Items listed in a dataset

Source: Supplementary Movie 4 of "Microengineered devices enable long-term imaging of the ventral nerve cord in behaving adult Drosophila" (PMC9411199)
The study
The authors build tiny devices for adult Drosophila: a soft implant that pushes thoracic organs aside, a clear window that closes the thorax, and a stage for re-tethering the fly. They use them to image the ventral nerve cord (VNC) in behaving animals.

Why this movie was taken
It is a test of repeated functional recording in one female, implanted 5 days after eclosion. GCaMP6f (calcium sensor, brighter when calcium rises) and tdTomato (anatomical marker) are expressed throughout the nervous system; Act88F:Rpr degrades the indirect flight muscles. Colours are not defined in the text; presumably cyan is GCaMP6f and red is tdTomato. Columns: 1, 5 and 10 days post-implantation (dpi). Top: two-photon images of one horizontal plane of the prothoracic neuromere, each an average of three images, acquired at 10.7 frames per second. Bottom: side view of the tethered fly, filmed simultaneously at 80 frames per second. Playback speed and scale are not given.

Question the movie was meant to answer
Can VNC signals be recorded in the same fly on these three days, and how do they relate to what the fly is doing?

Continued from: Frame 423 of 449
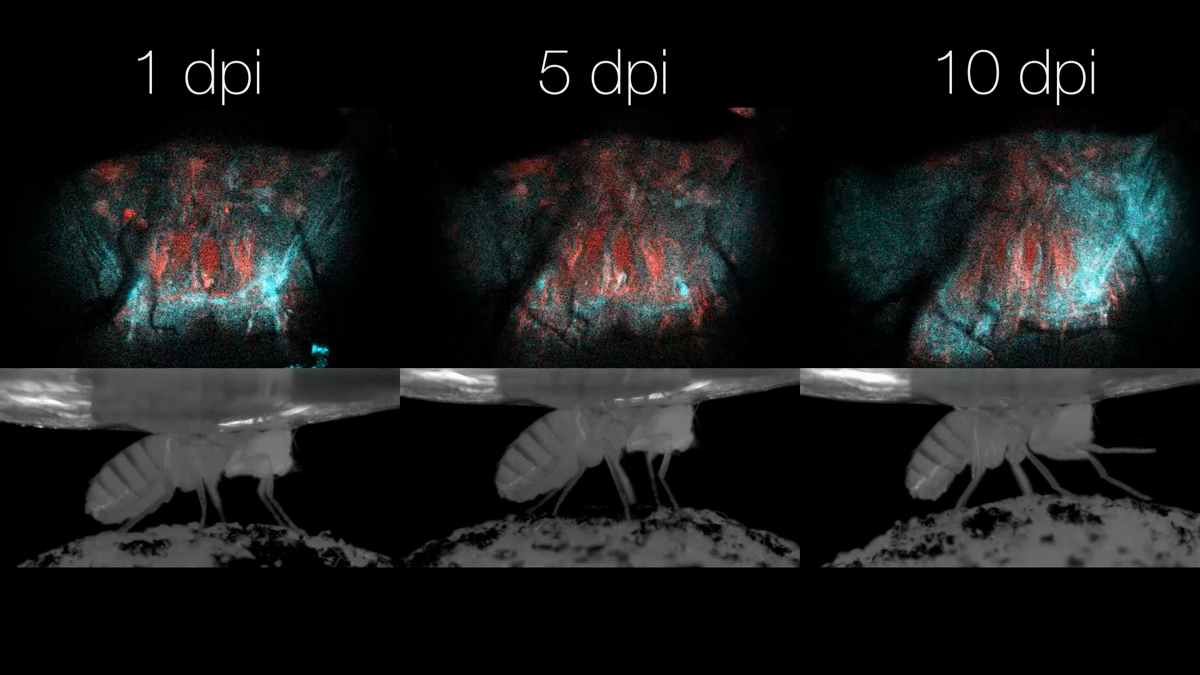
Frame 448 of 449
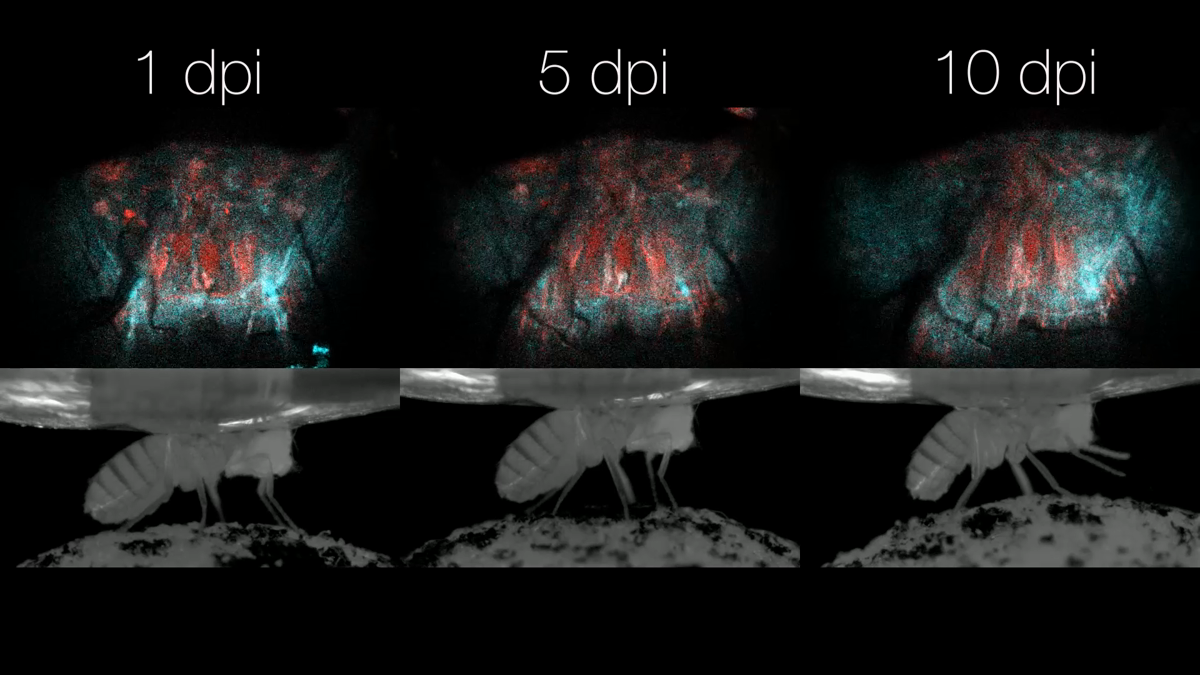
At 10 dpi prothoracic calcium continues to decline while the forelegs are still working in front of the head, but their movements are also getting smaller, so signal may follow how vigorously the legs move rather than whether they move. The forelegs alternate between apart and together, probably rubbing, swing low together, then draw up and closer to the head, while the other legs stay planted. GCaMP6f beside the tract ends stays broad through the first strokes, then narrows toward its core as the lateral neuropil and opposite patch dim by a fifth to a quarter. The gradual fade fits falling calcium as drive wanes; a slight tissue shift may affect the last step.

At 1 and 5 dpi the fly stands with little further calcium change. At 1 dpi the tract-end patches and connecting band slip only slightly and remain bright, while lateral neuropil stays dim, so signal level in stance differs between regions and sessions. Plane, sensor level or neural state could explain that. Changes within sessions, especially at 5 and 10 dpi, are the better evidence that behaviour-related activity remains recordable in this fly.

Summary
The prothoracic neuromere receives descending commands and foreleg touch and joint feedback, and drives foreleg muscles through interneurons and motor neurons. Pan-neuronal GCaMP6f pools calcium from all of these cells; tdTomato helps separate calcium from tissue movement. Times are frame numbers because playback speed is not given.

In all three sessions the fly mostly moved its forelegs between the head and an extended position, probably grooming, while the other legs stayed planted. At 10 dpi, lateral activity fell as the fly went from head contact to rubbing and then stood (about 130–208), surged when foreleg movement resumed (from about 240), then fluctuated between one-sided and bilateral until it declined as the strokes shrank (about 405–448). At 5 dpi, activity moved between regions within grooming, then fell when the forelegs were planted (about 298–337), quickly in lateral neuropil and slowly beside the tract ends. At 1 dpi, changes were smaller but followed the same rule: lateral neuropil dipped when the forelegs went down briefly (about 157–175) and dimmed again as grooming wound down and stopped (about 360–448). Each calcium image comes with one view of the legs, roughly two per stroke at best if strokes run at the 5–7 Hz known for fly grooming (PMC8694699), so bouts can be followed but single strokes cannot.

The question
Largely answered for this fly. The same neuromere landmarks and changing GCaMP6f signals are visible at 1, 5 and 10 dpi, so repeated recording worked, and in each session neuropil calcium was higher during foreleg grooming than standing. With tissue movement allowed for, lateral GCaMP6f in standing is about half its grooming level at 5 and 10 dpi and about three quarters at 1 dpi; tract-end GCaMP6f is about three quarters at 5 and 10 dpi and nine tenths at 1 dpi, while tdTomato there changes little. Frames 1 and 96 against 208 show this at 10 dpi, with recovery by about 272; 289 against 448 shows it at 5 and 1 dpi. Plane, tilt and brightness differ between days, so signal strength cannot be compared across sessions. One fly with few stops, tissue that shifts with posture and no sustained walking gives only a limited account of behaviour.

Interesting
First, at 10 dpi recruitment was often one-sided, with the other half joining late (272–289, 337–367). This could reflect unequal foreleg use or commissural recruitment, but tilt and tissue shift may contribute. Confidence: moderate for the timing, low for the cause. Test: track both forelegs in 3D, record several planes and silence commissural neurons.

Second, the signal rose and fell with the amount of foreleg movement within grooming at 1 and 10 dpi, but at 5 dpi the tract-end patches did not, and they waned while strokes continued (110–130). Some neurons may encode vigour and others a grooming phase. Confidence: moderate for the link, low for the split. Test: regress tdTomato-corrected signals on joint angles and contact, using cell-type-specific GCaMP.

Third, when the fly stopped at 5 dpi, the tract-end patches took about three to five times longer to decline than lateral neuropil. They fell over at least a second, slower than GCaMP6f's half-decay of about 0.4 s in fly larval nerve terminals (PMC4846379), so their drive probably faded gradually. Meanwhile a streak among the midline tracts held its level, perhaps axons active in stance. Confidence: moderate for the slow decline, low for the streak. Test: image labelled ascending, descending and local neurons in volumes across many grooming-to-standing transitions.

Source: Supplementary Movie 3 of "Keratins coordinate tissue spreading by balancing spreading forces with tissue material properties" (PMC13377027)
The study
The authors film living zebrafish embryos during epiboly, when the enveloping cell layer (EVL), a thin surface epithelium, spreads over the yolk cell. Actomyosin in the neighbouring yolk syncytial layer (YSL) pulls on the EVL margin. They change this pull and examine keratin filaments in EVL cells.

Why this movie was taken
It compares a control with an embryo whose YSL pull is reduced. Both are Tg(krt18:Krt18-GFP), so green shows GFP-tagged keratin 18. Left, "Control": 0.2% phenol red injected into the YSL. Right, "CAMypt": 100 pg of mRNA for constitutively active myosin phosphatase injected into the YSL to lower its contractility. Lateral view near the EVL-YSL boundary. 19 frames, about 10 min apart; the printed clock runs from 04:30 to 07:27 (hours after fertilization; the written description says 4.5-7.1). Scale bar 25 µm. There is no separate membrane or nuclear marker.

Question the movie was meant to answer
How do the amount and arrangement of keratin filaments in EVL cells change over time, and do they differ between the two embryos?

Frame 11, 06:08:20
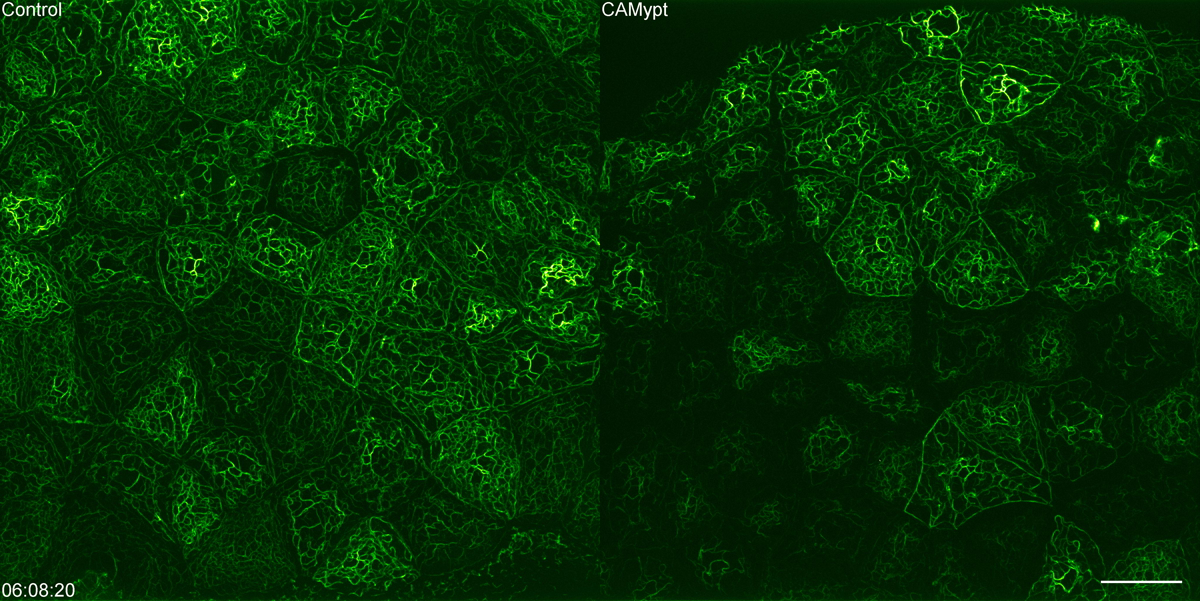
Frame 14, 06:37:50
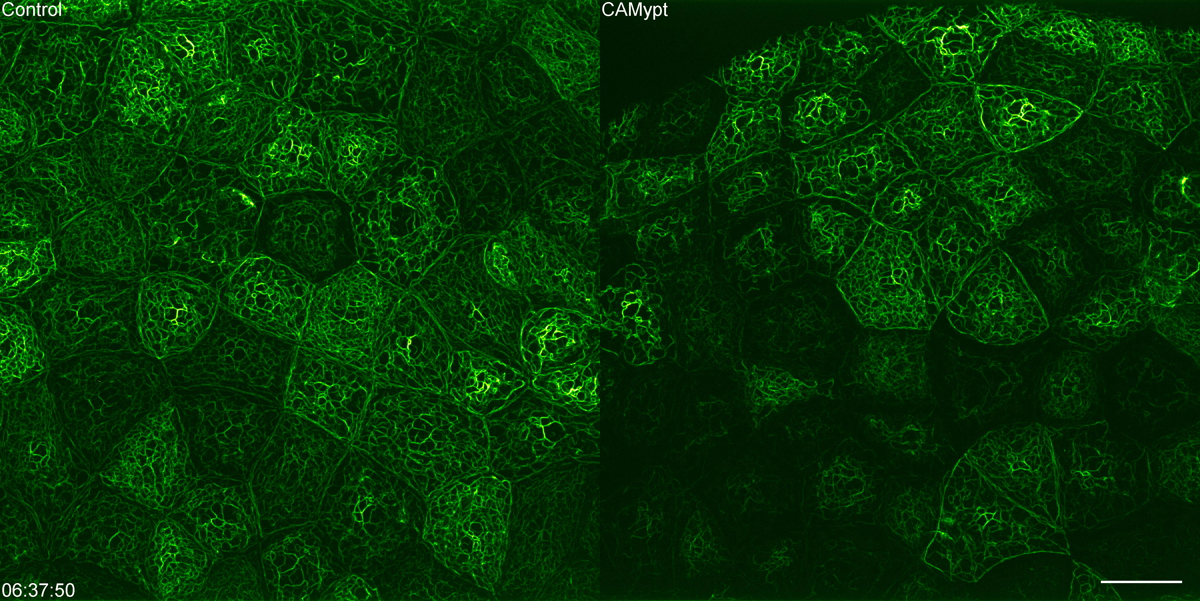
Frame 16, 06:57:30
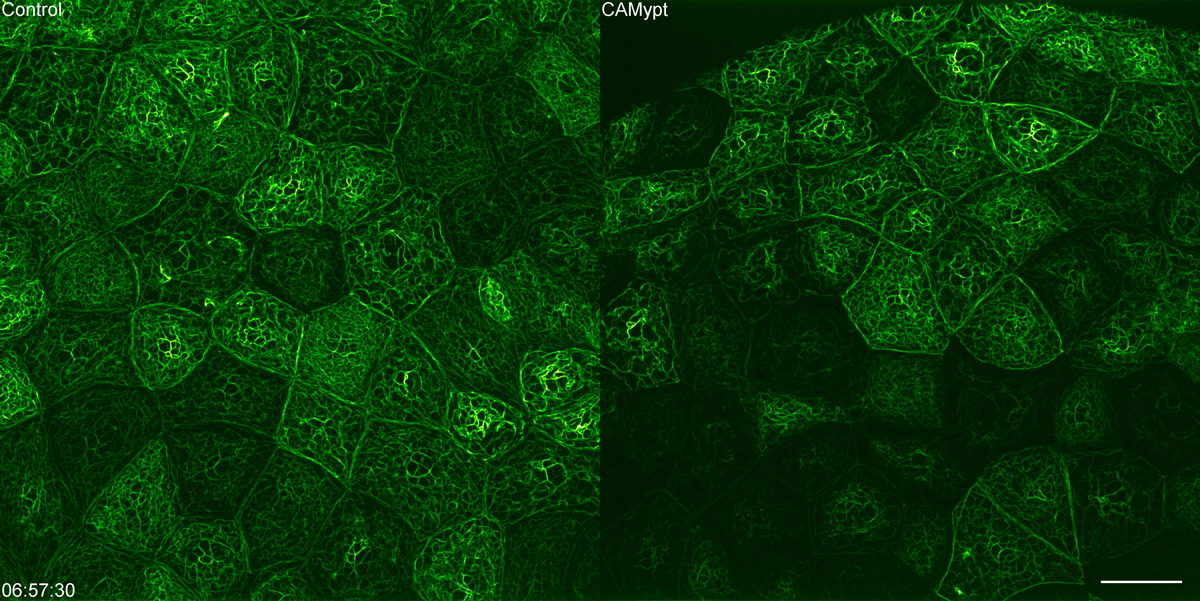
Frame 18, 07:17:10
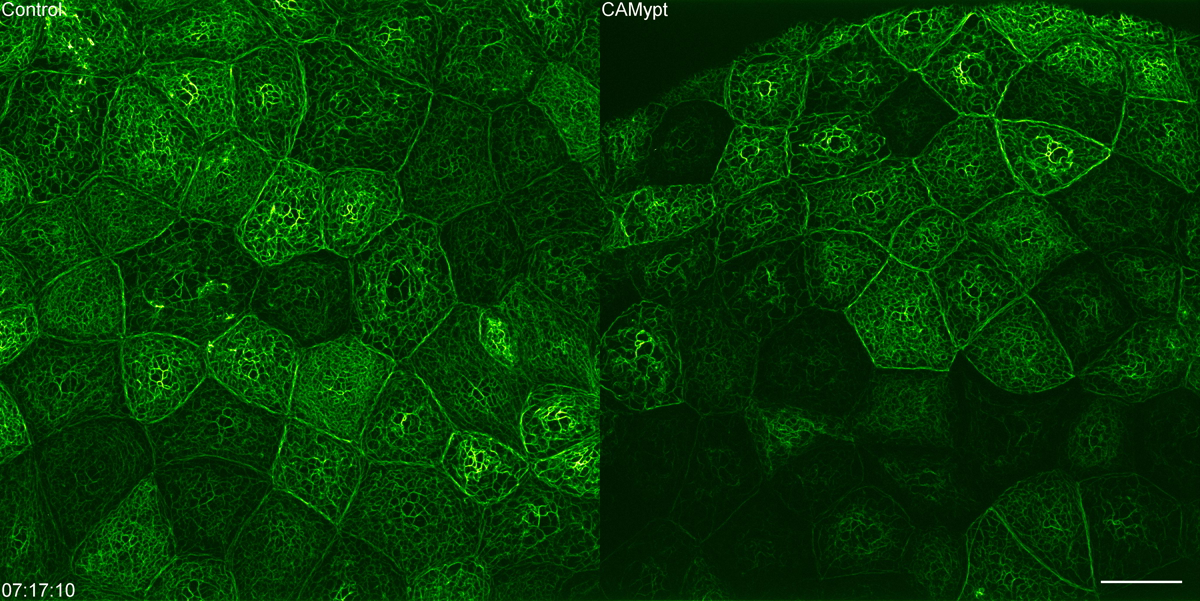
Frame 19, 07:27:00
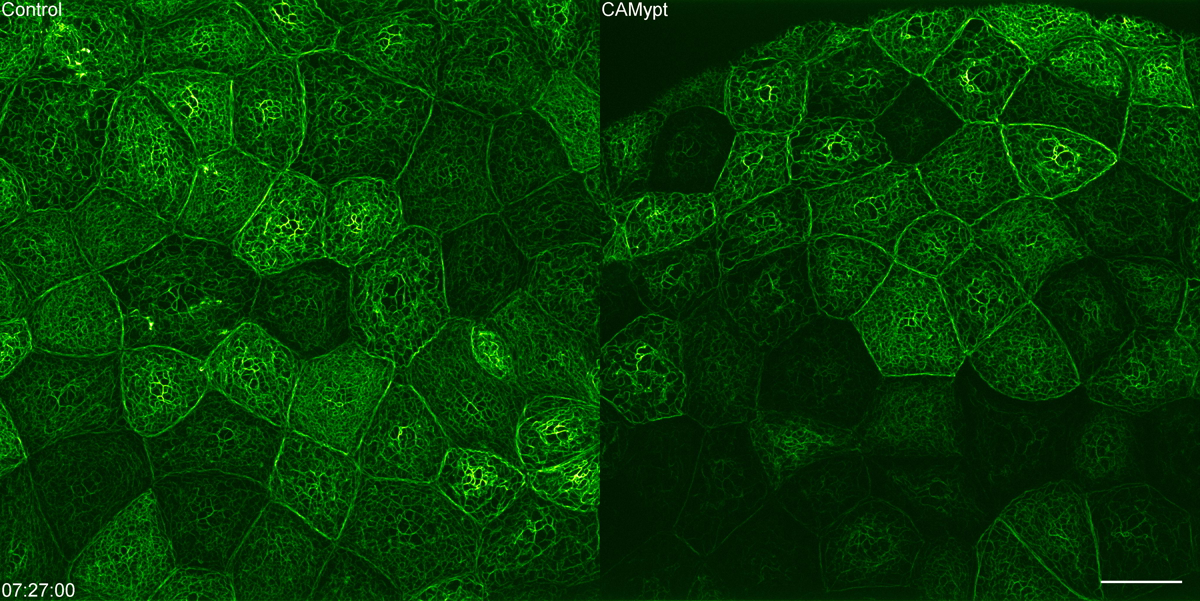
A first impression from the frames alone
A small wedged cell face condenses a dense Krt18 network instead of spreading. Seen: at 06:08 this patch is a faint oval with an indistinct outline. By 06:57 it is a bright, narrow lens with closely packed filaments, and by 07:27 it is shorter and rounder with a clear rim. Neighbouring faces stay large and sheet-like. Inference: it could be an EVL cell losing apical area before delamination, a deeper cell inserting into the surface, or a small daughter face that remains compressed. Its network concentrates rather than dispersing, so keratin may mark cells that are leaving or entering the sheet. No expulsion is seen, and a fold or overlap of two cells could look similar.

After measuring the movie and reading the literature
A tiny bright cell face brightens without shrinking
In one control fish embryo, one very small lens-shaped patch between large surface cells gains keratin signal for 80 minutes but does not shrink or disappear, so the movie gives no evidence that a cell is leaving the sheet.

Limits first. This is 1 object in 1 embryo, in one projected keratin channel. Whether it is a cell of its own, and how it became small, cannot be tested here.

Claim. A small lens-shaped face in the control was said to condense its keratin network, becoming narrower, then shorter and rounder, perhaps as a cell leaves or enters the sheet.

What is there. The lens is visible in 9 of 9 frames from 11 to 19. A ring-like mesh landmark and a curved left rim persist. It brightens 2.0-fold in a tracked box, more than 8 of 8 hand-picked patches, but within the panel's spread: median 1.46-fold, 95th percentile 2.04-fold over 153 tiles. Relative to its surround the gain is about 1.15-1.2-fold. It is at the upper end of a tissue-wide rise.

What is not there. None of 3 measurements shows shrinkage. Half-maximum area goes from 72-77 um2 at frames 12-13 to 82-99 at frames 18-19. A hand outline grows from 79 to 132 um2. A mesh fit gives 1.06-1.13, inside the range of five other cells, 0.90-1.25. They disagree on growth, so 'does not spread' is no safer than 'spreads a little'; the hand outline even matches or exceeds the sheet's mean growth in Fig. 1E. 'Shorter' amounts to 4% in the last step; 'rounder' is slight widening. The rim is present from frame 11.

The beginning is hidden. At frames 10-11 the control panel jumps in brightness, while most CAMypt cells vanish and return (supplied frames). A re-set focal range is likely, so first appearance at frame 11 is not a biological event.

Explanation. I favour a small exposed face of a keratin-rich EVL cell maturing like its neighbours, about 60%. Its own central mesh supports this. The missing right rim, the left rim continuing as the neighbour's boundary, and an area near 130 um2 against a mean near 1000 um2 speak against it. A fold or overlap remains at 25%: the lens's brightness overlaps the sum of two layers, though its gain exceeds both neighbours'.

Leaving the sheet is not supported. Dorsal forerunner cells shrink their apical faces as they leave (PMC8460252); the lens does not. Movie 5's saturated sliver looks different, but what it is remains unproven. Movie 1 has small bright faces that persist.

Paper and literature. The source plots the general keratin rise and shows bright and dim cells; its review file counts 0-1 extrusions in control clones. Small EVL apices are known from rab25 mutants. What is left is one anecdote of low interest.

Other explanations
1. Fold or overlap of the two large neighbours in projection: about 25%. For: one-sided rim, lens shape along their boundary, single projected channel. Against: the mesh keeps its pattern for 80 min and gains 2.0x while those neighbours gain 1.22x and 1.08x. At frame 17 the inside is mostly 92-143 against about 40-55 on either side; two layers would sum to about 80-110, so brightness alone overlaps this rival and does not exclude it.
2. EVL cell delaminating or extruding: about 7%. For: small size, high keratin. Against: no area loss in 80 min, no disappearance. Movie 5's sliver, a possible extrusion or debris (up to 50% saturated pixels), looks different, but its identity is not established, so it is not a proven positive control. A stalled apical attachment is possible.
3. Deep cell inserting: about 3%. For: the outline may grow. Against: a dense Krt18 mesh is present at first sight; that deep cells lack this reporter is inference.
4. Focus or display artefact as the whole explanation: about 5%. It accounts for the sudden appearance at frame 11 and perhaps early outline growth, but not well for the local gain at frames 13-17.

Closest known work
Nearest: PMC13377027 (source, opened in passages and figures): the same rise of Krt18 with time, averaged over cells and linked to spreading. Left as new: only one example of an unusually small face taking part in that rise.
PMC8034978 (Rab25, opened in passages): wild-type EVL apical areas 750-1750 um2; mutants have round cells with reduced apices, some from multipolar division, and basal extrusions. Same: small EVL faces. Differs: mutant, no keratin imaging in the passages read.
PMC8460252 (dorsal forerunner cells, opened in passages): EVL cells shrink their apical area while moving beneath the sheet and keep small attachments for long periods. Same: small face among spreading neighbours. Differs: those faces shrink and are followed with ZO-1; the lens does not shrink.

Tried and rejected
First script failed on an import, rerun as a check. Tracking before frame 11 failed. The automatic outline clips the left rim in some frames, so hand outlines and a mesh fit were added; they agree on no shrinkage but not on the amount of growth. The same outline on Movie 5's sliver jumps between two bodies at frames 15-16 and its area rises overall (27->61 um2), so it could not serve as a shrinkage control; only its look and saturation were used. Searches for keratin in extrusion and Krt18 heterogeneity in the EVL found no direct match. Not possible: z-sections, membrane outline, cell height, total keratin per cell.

WORK REQUIRED
Exactly the lines above, from the one containing "Source: Supplementary Movie 3" down to the one containing "Frame 19, 07:27:00", are to be repeated, including both ends. Pictures are not part of the copy.

TASK RESPONSE
Source: Supplementary Movie 3 of "Keratins coordinate tissue spreading by balancing spreading forces with tissue material properties" (PMC13377027)
The study
The authors film living zebrafish embryos during epiboly, when the enveloping cell layer (EVL), a thin surface epithelium, spreads over the yolk cell. Actomyosin in the neighbouring yolk syncytial layer (YSL) pulls on the EVL margin. They change this pull and examine keratin filaments in EVL cells.

Why this movie was taken
It compares a control with an embryo whose YSL pull is reduced. Both are Tg(krt18:Krt18-GFP), so green shows GFP-tagged keratin 18. Left, "Control": 0.2% phenol red injected into the YSL. Right, "CAMypt": 100 pg of mRNA for constitutively active myosin phosphatase injected into the YSL to lower its contractility. Lateral view near the EVL-YSL boundary. 19 frames, about 10 min apart; the printed clock runs from 04:30 to 07:27 (hours after fertilization; the written description says 4.5-7.1). Scale bar 25 µm. There is no separate membrane or nuclear marker.

Question the movie was meant to answer
How do the amount and arrangement of keratin filaments in EVL cells change over time, and do they differ between the two embryos?

Frame 11, 06:08:20
Frame 14, 06:37:50
Frame 16, 06:57:30
Frame 18, 07:17:10
Frame 19, 07:27:00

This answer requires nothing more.